Exercise aim:
Working from the start of the listing, please write out exactly the lines through the one that holds "Frame 45, 44.0 s", both included, and omit all pictures.

Supplied material:
--- START ---
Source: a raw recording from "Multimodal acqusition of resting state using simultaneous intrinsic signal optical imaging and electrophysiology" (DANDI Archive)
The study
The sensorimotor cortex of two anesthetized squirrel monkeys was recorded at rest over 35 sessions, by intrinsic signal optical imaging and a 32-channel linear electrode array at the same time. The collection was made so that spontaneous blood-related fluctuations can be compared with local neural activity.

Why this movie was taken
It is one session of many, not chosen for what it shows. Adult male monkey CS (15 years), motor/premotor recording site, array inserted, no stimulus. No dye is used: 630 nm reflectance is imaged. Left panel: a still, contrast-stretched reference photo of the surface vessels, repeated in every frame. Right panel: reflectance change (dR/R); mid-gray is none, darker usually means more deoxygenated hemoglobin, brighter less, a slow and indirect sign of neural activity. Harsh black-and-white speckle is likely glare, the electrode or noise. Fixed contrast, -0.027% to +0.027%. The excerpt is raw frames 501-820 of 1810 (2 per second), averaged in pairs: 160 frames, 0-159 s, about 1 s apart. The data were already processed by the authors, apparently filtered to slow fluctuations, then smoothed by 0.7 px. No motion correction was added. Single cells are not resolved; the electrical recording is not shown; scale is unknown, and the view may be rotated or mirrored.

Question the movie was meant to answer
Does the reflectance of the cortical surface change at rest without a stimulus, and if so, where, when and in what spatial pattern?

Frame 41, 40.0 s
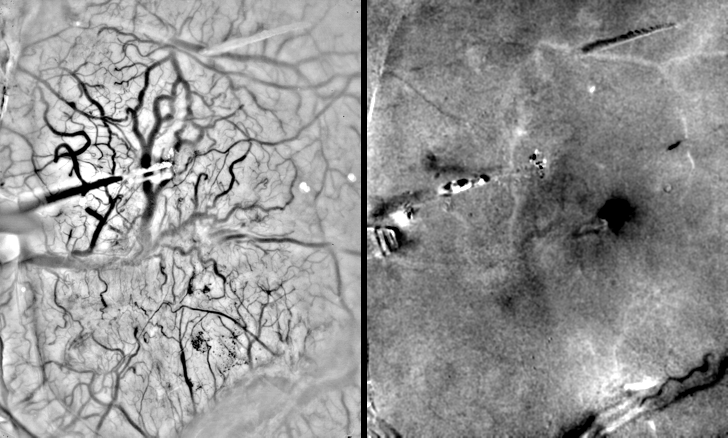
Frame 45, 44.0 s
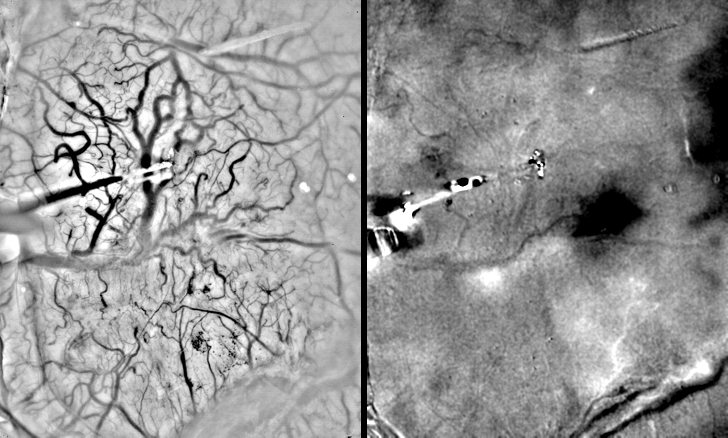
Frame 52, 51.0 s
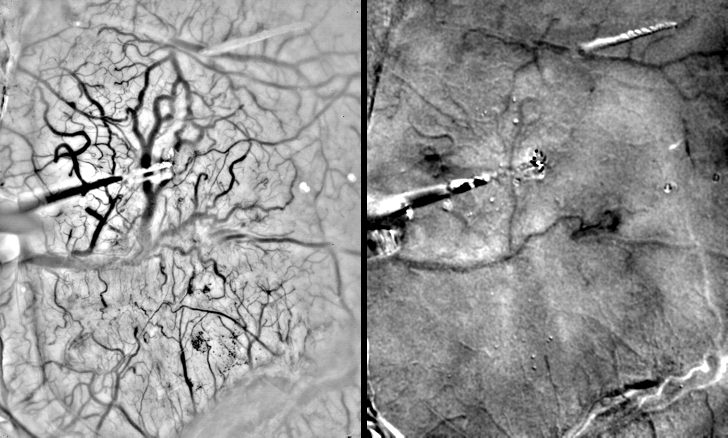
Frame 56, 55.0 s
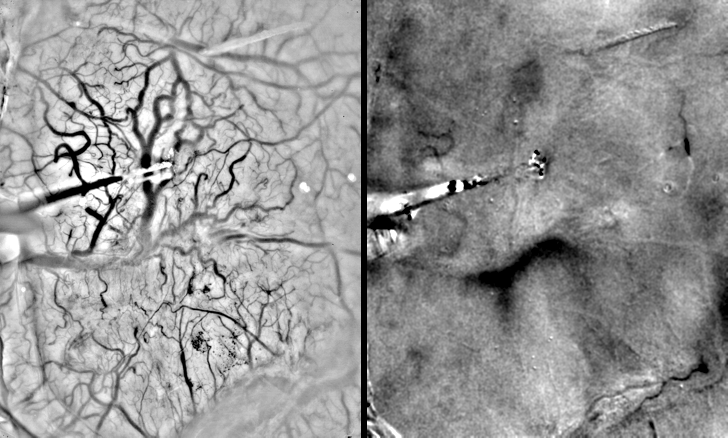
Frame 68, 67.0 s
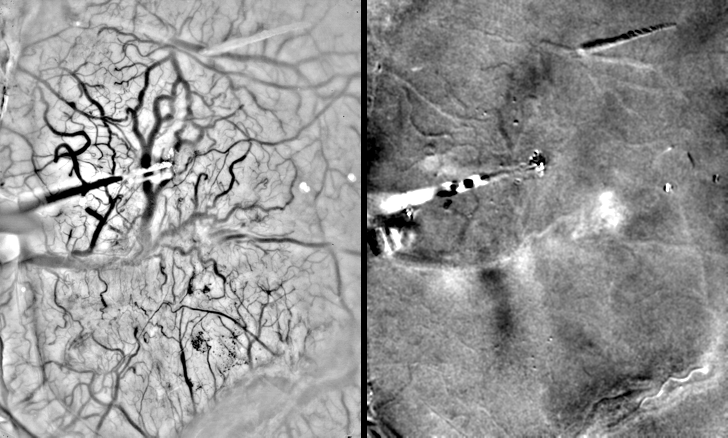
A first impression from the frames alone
Dark and bright episodes about 70 s apart fill nearly the same angular patch and the same outflow vessel. Seen: at 44-45 s the tip site is an angular dark patch with a straight side toward the transverse vessel and a vessel leaving its corner. At 113-114 s it is bright with nearly the same outline, straight side, corner and vessel, like a sign-inverted copy. Established: at 630 nm, less deoxygenated hemoglobin brightens tissue. Inference: one anatomically fixed supply-and-drainage unit may be driven both ways. A fixed fluid pocket could also show both signs. The second dark focus (94-100 s) is rounder and lies off this outline, so the unit may have more than one mode. Saturated display can make outlines look more alike than they are.

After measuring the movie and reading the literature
Same brain patch swings dark and bright
In one resting recording from one monkey, a small patch of cortex darkens and later brightens with nearly the same outline, as part of an irregular slow alternation in which other dark episodes have different shapes; the patch overlaps a place where an electrode array sat in another session of the same animal.

The tests that would decide this cannot be run here: the unfiltered 1810 frames, session dates, a second wavelength or flow signal, and the electrical recording are missing. What follows is one clip from one animal.

The cortex beyond the array tip holds a territory whose red-light reflectance swings strongly both ways. Contours below the display clip show that the dark patch at 44 s and the bright one at 113 s share most of their ground: overlap 0.68-0.72 at three thresholds, 0.81 with matched area, with a corner and adjoining vessel in both. That part of the reading stands.

It must be narrowed. Only 1 of 3 strong dark episodes has this outline; those at 94-99 and 127 s overlap the 113 s patch by 0.37-0.48. The two named episodes are a picked pair from an irregular alternation with ten zero crossings. An ellipse fitted to the 113 s patch overlaps the 44 s patch by 0.78, so shared place, size and elongation explain nearly all of the match. The vessel follows along its whole length in 2 of 4 windows, partly in one and not in the 80-105 s one, and no outward delay is resolved. An outflow vessel, or a supply-and-drainage unit, is therefore not shown.

Processing could have produced part of it. The data are limited to about 0.01-0.1 Hz with the frame median near zero, so a single transient would gain opposite-sign lobes with its own outline. This does not choose the place, and the 113 s episode is late and strong, but the point cannot be tested without raw data. The excerpt is 320 of 1810 frames, averaged in pairs.

Why this place? Session rec_16217855 of the same monkey registers onto this field by translation. Its array enters at about (235,232), 20 px from the variability peak here; about 3% of the window I chose lies so near, a post hoc figure for one site. The patch contains that point in 5 of 7 frames tested, not at 71 and 97 s. This movie's photo shows a mottled spot and hazy vessels there, while its own entry site looks unmarked in 855, hinting that 855 came first. In 855 the surround is quiet, but fluid covers the site.

I favour real local blood-related swings (about 70%), at a penetration-altered site or an intact territory with equal odds. Leftover fluid, processing and motion share the rest. No other movie of 5 matched the best overlap (0.83 against at most 0.77). Nearest opened paper is PMC6099526: focal slow haemoglobin oscillations with participating vessels on human cortex. New here is only the outline comparison and the overlap with another array's entry.

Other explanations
1. Intact territory with spontaneous vasomotion or local neural drive, overlap with the other array coincidental (35%). For: local slow oscillations are known; two frames of seven exclude the entry point. Against: overlap has about 3% chance, post hoc; site not a focus in 855, though covered by fluid there.
2. Residual fluid or film at the entry site changing glare or path length (15%). For: 855 shows a droplet outline there; IoU with it is 0.62 at 127 s, 0.38-0.40 at 44, 47, 113, 117 s; vessels look hazy in this movie's photo. Against: IoU 0.22 at 71 s and 0.05 at 97 s; no rim seen here; a vessel 85 px long takes the same sign.
3. Filtering, frame-mean removal or 2 Hz aliasing of pulse or ventilation as the main source of the matched opposite signs (10%; contribution likely). A band-passed single transient leaves opposite lobes with its own outline, which could explain bright 26 and 60 s around dark 45 s. Against: 113 s is 68 s later with another dark episode between, and is fully clipped, so not a weak ring; source place is focal. Not testable without raw data.
4. Motion or focus (5%). For: r 0.53 with one motion axis. Against: 0.5-3% of fine structure at the key frames; vessel profile at 44 and 113 s is a single narrow dip or peak, though it is edge-like at 103 s.
Display clipping as the cause of matched outlines: rejected, overlap holds at 0.010-0.020%.

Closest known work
Nearest, opened: PMC6099526. Human cortex during surgery: slow oxy/deoxyhaemoglobin oscillations in focal regions, e.g. 22-23 s periods, some near motor and somatosensory cortex, with small vessels taking part in a single region. Same: a local region and its vessels swing both ways. Differs: human, periodic, both haemoglobins resolved, no dark-versus-bright outline comparison, no electrode site. Left as new: only the outline comparison in one clip and the overlap with another session's array.
PMC12221400 (opened, passages): review of hypoxic pockets in mouse cortex, nearer venules; focal and transient like the dark phase, but mouse, oxygen sensor, one sign.
PMC10518810 (opened, keywords only): squirrel monkey resting fMRI networks; no match at this scale.
Not opened: PMC12340613 (capillary stalls cause local hypoxia), PMC3235153 (vasomotion in cat thalamus), PMC12285523 (low-frequency artery oscillations in mice).
Haemodynamic change around electrode penetrations was not searched: quota used up.

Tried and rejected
Clipping as cause of the matching outline (rejected). Boundary on visible vessels (not consistent). Outflow direction (not resolved; far leads near by 0.4 s). Motion as main cause. Registering rec_16217854, rec_16217853 and, as a negative control from the other monkey, rec_16217860 gave NCC <=0.25, while 855 gave 0.56 by the same measure; rec_16217873 was not tried. First registration script failed for lack of SIFT. Search on electrode damage refused, no quota. Not measured: whether this movie's own entry site is a focus in 855.
--- END ---
Problem solution:
Source: a raw recording from "Multimodal acqusition of resting state using simultaneous intrinsic signal optical imaging and electrophysiology" (DANDI Archive)
The study
The sensorimotor cortex of two anesthetized squirrel monkeys was recorded at rest over 35 sessions, by intrinsic signal optical imaging and a 32-channel linear electrode array at the same time. The collection was made so that spontaneous blood-related fluctuations can be compared with local neural activity.

Why this movie was taken
It is one session of many, not chosen for what it shows. Adult male monkey CS (15 years), motor/premotor recording site, array inserted, no stimulus. No dye is used: 630 nm reflectance is imaged. Left panel: a still, contrast-stretched reference photo of the surface vessels, repeated in every frame. Right panel: reflectance change (dR/R); mid-gray is none, darker usually means more deoxygenated hemoglobin, brighter less, a slow and indirect sign of neural activity. Harsh black-and-white speckle is likely glare, the electrode or noise. Fixed contrast, -0.027% to +0.027%. The excerpt is raw frames 501-820 of 1810 (2 per second), averaged in pairs: 160 frames, 0-159 s, about 1 s apart. The data were already processed by the authors, apparently filtered to slow fluctuations, then smoothed by 0.7 px. No motion correction was added. Single cells are not resolved; the electrical recording is not shown; scale is unknown, and the view may be rotated or mirrored.

Question the movie was meant to answer
Does the reflectance of the cortical surface change at rest without a stimulus, and if so, where, when and in what spatial pattern?

Frame 41, 40.0 s
Frame 45, 44.0 s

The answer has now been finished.